Weber Alexander E, Alluri Ram K, Makhni Eric C, Bolia Ioanna K, Mayer Eric N, Harris Joshua D, Nho Shane J
USC Epstein Family Center for Sports Medicine at Keck Medicine of USC, Los Angeles, CA, USA.
Division of Sports Medicine, Department of Orthopedic Surgery, Henry Ford Health System, Detroit, MI, USA.
Hip Pelvis. 2020 Mar;32(1):42-49. doi: 10.5371/hp.2020.32.1.42. Epub 2020 Feb 26.
To identify potential differences in interportal capsulotomy size and cross-sectional area (CSA) using the anterolateral portal (ALP) and either the: (i) standard anterior portal (SAP) or (ii) modified anterior portal (MAP).

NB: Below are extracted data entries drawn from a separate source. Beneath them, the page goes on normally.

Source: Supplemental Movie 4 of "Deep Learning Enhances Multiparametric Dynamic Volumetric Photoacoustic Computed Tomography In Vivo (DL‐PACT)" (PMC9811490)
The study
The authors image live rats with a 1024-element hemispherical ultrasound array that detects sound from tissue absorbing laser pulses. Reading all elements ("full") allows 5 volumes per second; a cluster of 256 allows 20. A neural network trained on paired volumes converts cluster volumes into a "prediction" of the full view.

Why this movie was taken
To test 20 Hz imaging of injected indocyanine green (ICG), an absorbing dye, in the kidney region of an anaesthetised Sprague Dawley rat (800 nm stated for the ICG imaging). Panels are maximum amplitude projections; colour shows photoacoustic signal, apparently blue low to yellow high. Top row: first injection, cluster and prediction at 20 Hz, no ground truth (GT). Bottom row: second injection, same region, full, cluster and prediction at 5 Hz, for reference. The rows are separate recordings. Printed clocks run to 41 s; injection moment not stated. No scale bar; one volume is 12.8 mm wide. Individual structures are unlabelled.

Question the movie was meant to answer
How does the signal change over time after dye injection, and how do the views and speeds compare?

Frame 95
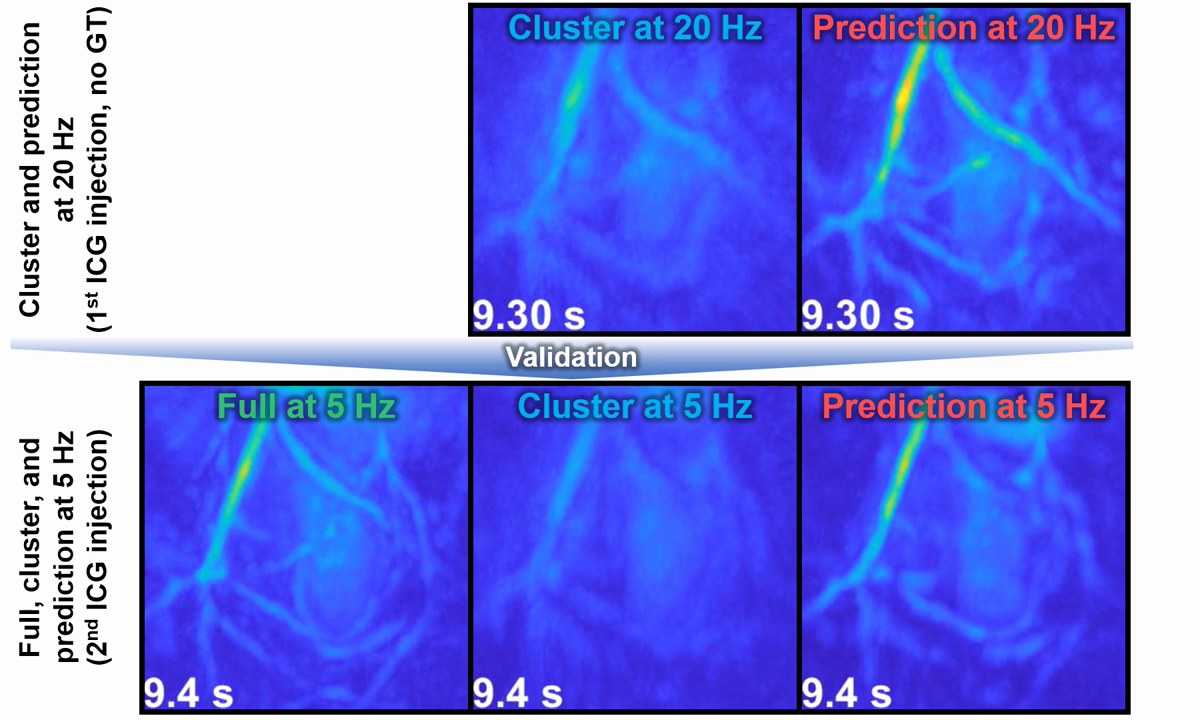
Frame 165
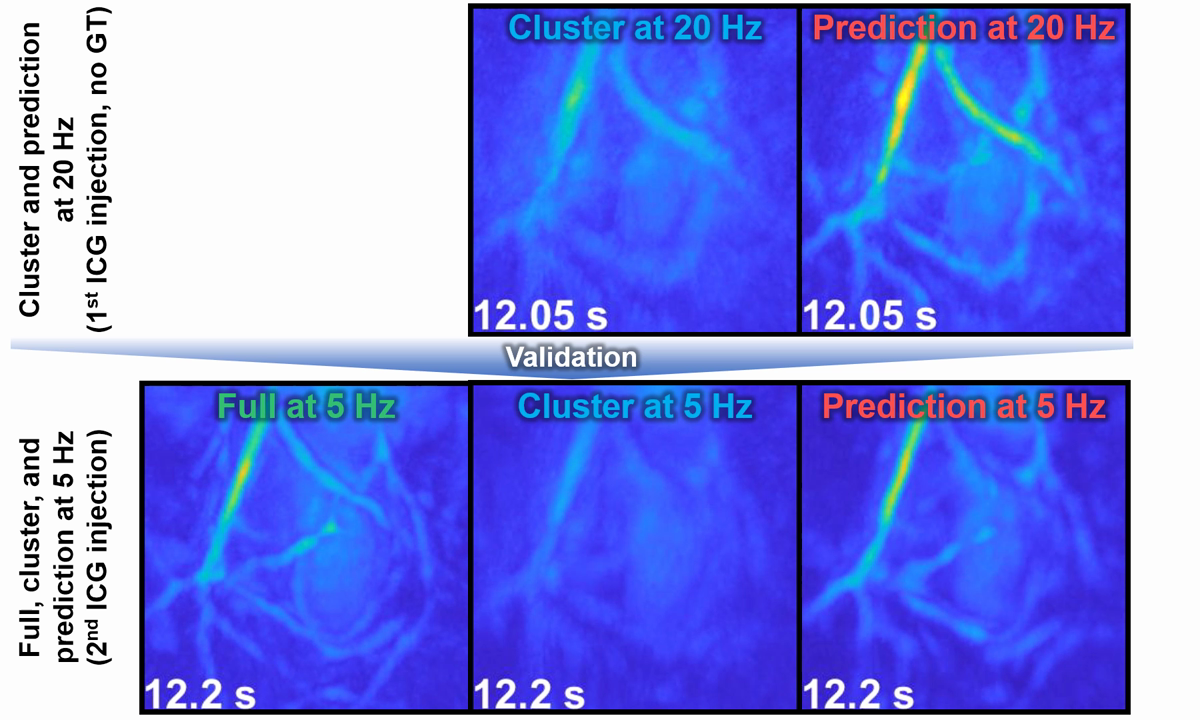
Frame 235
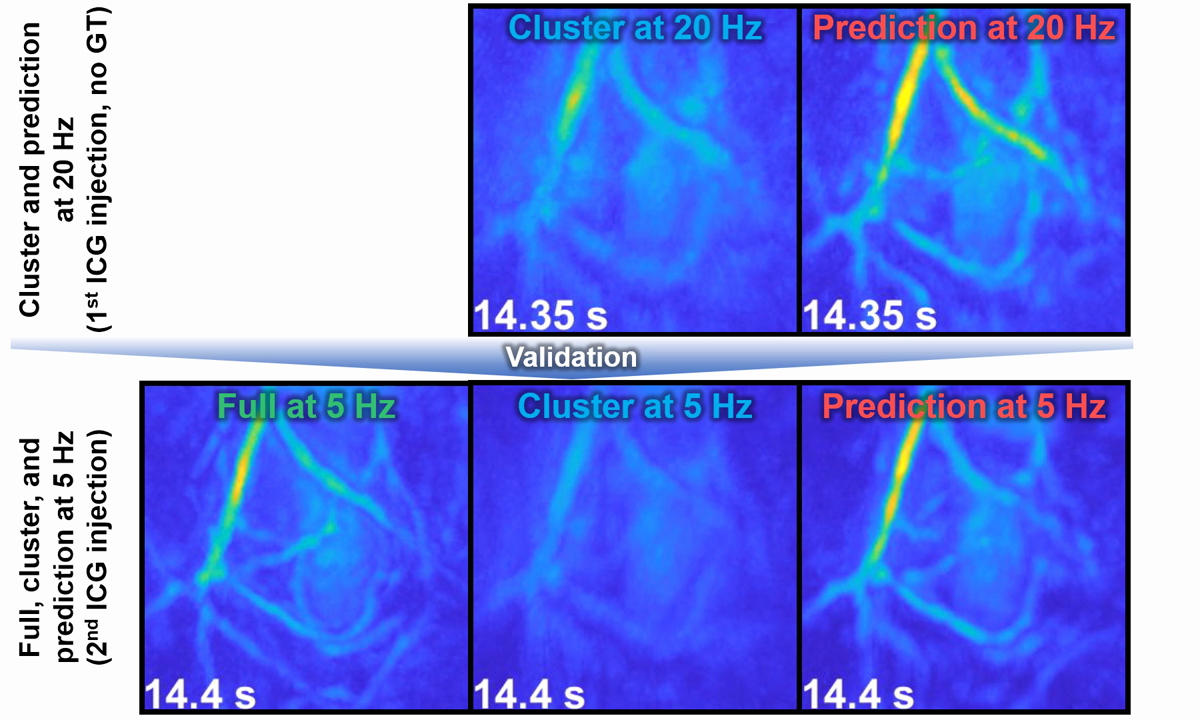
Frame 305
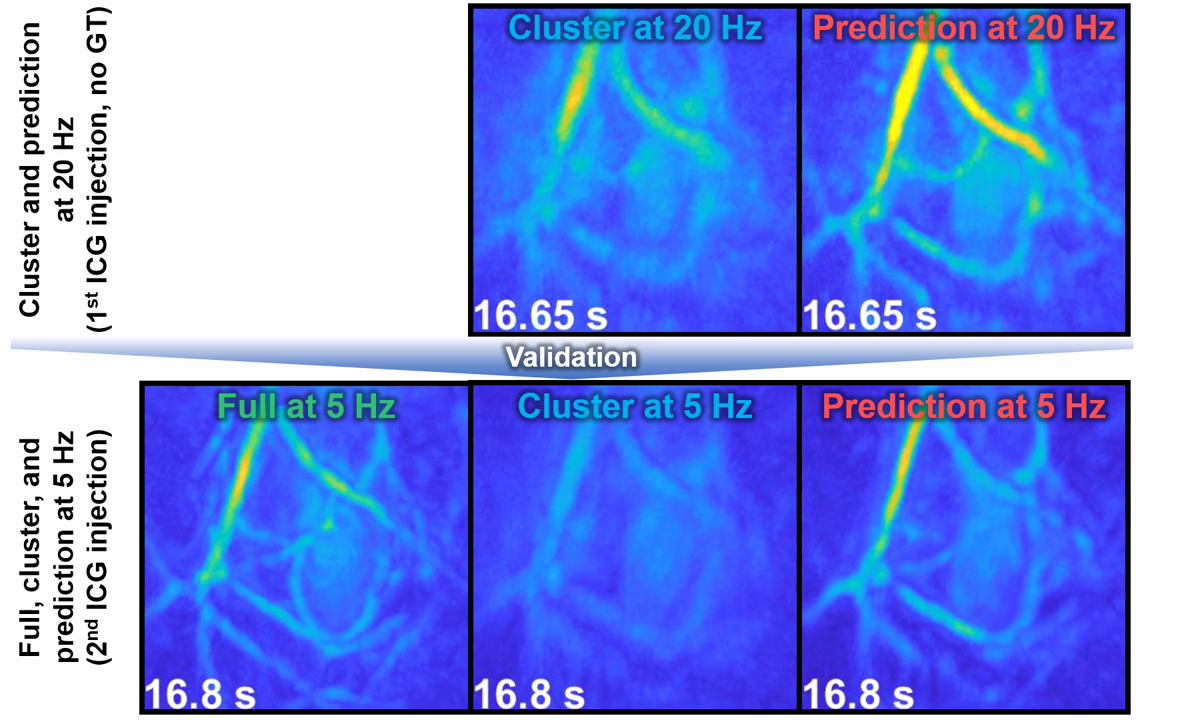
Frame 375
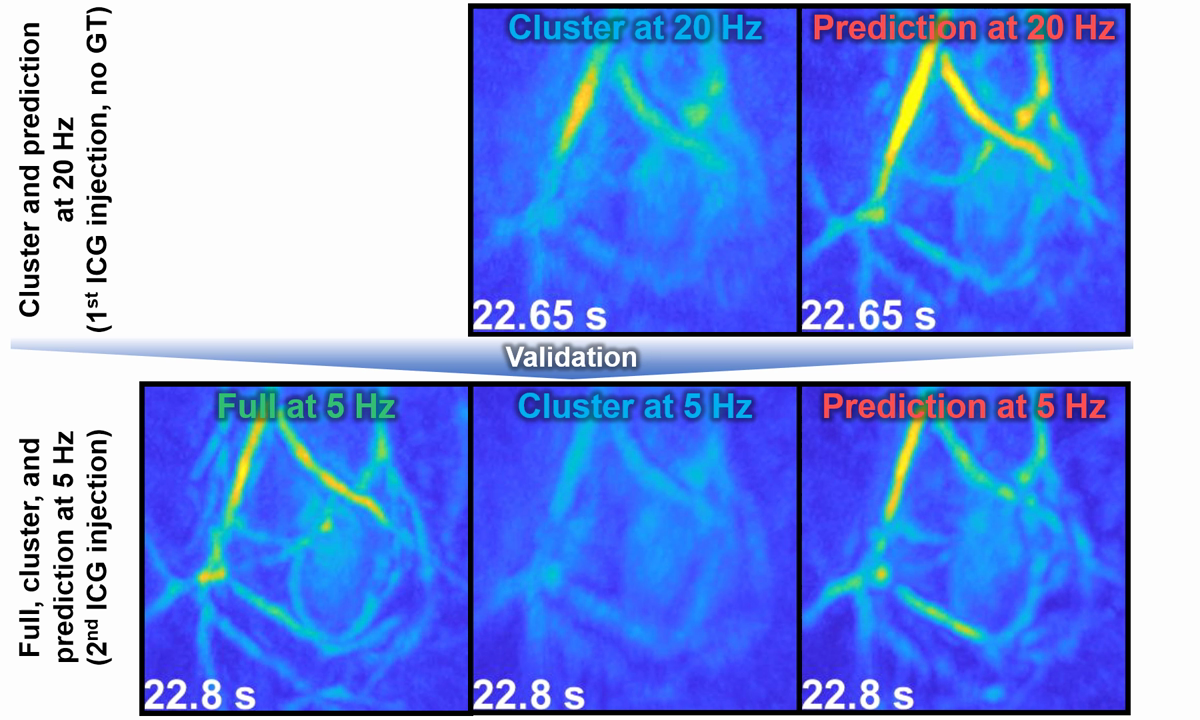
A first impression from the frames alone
One vessel fills about 3-4 s after its neighbours following both injections. Seen: after the first injection the descending vessel and the bright knot beside the oblique vessel start near 9-10 s and peak last, near 23 s. After the second injection the vessel starts near 17 s, while the other vessels start near 12-13 s. The lag begins before either lasting body shift and also appears in the cluster views, so neither the network nor the shifts created it. Known: capillary transit makes veins fill after arteries. Inference: the descending vessel may be a draining vein or a longer supply path. Greater depth, or a detection threshold in a weakly illuminated vessel, could imitate a lag.

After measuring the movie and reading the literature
A vessel takes up dye late, size uncertain
After each of two dye injections into a rat, one vessel and the tissue around it brightened roughly three seconds later than neighbouring vessels, but the delay shrank to between zero and two seconds in most views once the surrounding signal was subtracted.

A rat was injected twice with an absorbing dye while the kidney region was imaged. The first reader saw one vessel fill 3-4 s after its neighbours both times.

The test that most weakens this comes first. When the signal beside the vessel is subtracted, its delay falls from about 3 s to 1.3-1.7 s in three panels, to zero in the cluster view of the first injection, and stays at 3.3 s in one prediction panel. The surroundings are late too, so part of the lag belongs to the region rather than to the vessel alone. Depth, oxygenation and flow direction, which would identify a vein, cannot be tested from these projections.

The raw lag is real as a measurement. I converted display colours to numbers, registered the panels and followed each vessel. Before the lasting body shifts, the descending vessel trails the oblique vessel by 2.7-3.7 s in 2 of 2 injections and 5 of 5 panels, while two arcs and halves of the oblique vessel show almost none. Implanted delays are recovered. The full and cluster views show it, so the network did not create it.

Details need correcting. The right-hand continuation is also late, so this is not one vessel. The knot is intermediate and unreliable after subtraction. Onset after the second injection is nearer 14.6-15.8 s than 17 s, and half-rise lags are only 1-2 s. The late peak is weak evidence, because the animal had shifted and the trunk peaks at a similar time in the cluster view.

A display floor hiding 20-30% of the rise could imitate the raw lag, but a right arc with much lower contrast is not late. I favour a real difference in arrival or smearing, at about 70%. A pure delay and a slow smear fit almost equally well, so capillary transit into a vein, a longer supply path and late surrounding tissue all remain open.

The source paper plots one vessel and the kidney for this experiment (Fig. S14). For its other dye movie it plots two vessels with plainly different onset (Fig. S13) and maps time to peak (Fig. 3e); I measure arrivals of about 4 s and 7-9 s there. Arrival-time maps of dye in mouse brain already show a large vein peaking after cerebrum. What is left is an ordinary instance of dye reaching different vessels at different times.

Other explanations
1. Regional signal: late tissue perfusion, blur or overlying vessels in the projection, which adds a late component to an ordinary vessel; about 15%. For: the flanks are late, and subtraction shrinks the lag. Against: the full-view vessel gain is mostly its own (0.36 raw, 0.31 subtracted) and its early fraction stays below that of the oblique vessel (0.22 v 0.35).
2. Display floor, about 8%. Hiding 20-30% of the rise mimics about 3 s. Against: the vessel stands 0.15-0.18 units above its flanks before dye in full and prediction panels, while the right arc, at 0.02-0.03, is not late.
3. Nonlinear display, about 4%. A power of roughly 1.5-2 mimics the lag, but weak arcs are not delayed.
4. Body shift, about 2% for onset; it probably affects peak times.
5. Network artefact, about 1%: the raw lag is in the full and cluster views.
A longer arterial supply path is not excluded and sits inside the best explanation.

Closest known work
Nearest, opened: PMC3485229, tail-vein ICG in mice with arrival-time maps; first peak over cerebrum precedes that of the large vein and muscle, and a supplementary figure compares arteries, capillary regions and veins. Same principle; differs in organ, species and fluorescence method. PMC9811490 (source, opened): Figs. S13 and 3e show different ICG timing between vessels of the rat kidney region; no lag measured, no vein named. PMC4486932 (opened): volumetric optoacoustic ICG delay between heart ventricles, 1.24 +/- 0.35 s, mouse. PMC5909364 (opened): photoacoustic ICG curves of mouse organs and vena cava, no lag between vessels. PMC12627095 (opened in passages): photoacoustic pulse-wave phase delay across vessels, a different signal. Left as new: only that a lag recurs in this vessel across two injections.

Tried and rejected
Flank subtraction weakened the lag and is reported above; it also made control curves noisier. Flow direction from segment delays was inconsistent. A late strip left of the trunk, suggested by the full-view pixel map, failed the region test in 4 of 5 panels. Left-branch values in cluster view 1 and full view 2 are contaminated by the syringe icon. Trunk values are limited by colour saturation; many 5 Hz frames are repeats. Peak order was rejected because of the body shift and trunk behaviour. Eight literature queries found no body-wall photoacoustic match, which is weak evidence of absence.

Ten cadaveric hemi pelvis specimens were included. A standard arthroscopic ALP was created. Hips were randomized to SAP (n=5) or MAP (n=5) groups. The spinal needle was placed at the center of the anterior triangle or directly adjacent to the ALP in the SAP and MAP groups, respectively. A capsulotomy was created by inserting the knife through the SAP or MAP. The length and width of each capsulotomy was measured using digital calipers under direct visualization. The CSA and length of the capsulotomy as a percentage of total iliofemoral ligament (IFL) side-to-side width were calculated.
There were no differences in mean cadaveric age, weight or IFL dimensions between the groups. Capsulotomy CSA was significantly larger in the SAP group compared with the MAP group (SAP 2.16±0.64 cm vs. MAP 0.65±0.17 cm, =0.008). Capsulotomy length as a percentage of total IFL width was significantly longer in the SAP group compared with the MAP group (SAP 74.2±14.1% vs. MAP 32.4±3.7%, =0.008).
The CSA of the capsulotomy and the percentage of the total IFL width disrupted are significantly smaller when the interportal capsulotomy is performed between the ALP and MAP portals, compared to the one created between the ALP and SAP. Surgeons should be aware of this fact when performing hip arthroscopy.
使用前外侧入路(ALP)和以下两种入路之一,确定髋臼切迹大小和横截面积(CSA)的潜在差异:(i)标准前入路(SAP)或(ii)改良前入路(MAP)。
纳入10个尸体半骨盆标本。建立标准关节镜下ALP。将髋关节随机分为SAP组(n = 5)或MAP组(n = 5)。在SAP组和MAP组中,分别将脊椎穿刺针置于前三角中心或紧邻ALP处。通过将刀插入SAP或MAP进行髋臼切迹切开。在直视下使用数字卡尺测量每个髋臼切迹的长度和宽度。计算髋臼切迹的CSA以及髋臼切迹长度占股髂韧带(IFL)左右宽度的百分比。
两组之间的平均尸体年龄、体重或IFL尺寸无差异。与MAP组相比,SAP组的髋臼切迹CSA显著更大(SAP 2.16±0.64 cm对MAP 0.65±0.17 cm,P = 0.008)。与MAP组相比,SAP组中髋臼切迹长度占IFL总宽度的百分比显著更长(SAP 74.2±14.1%对MAP 32.4±3.7%,P = 0.008)。
与在ALP和SAP之间创建的髋臼切迹相比,当在ALP和MAP入路之间进行髋臼切迹切开时,髋臼切迹的CSA以及IFL总宽度中断的百分比显著更小。外科医生在进行髋关节镜检查时应注意这一事实。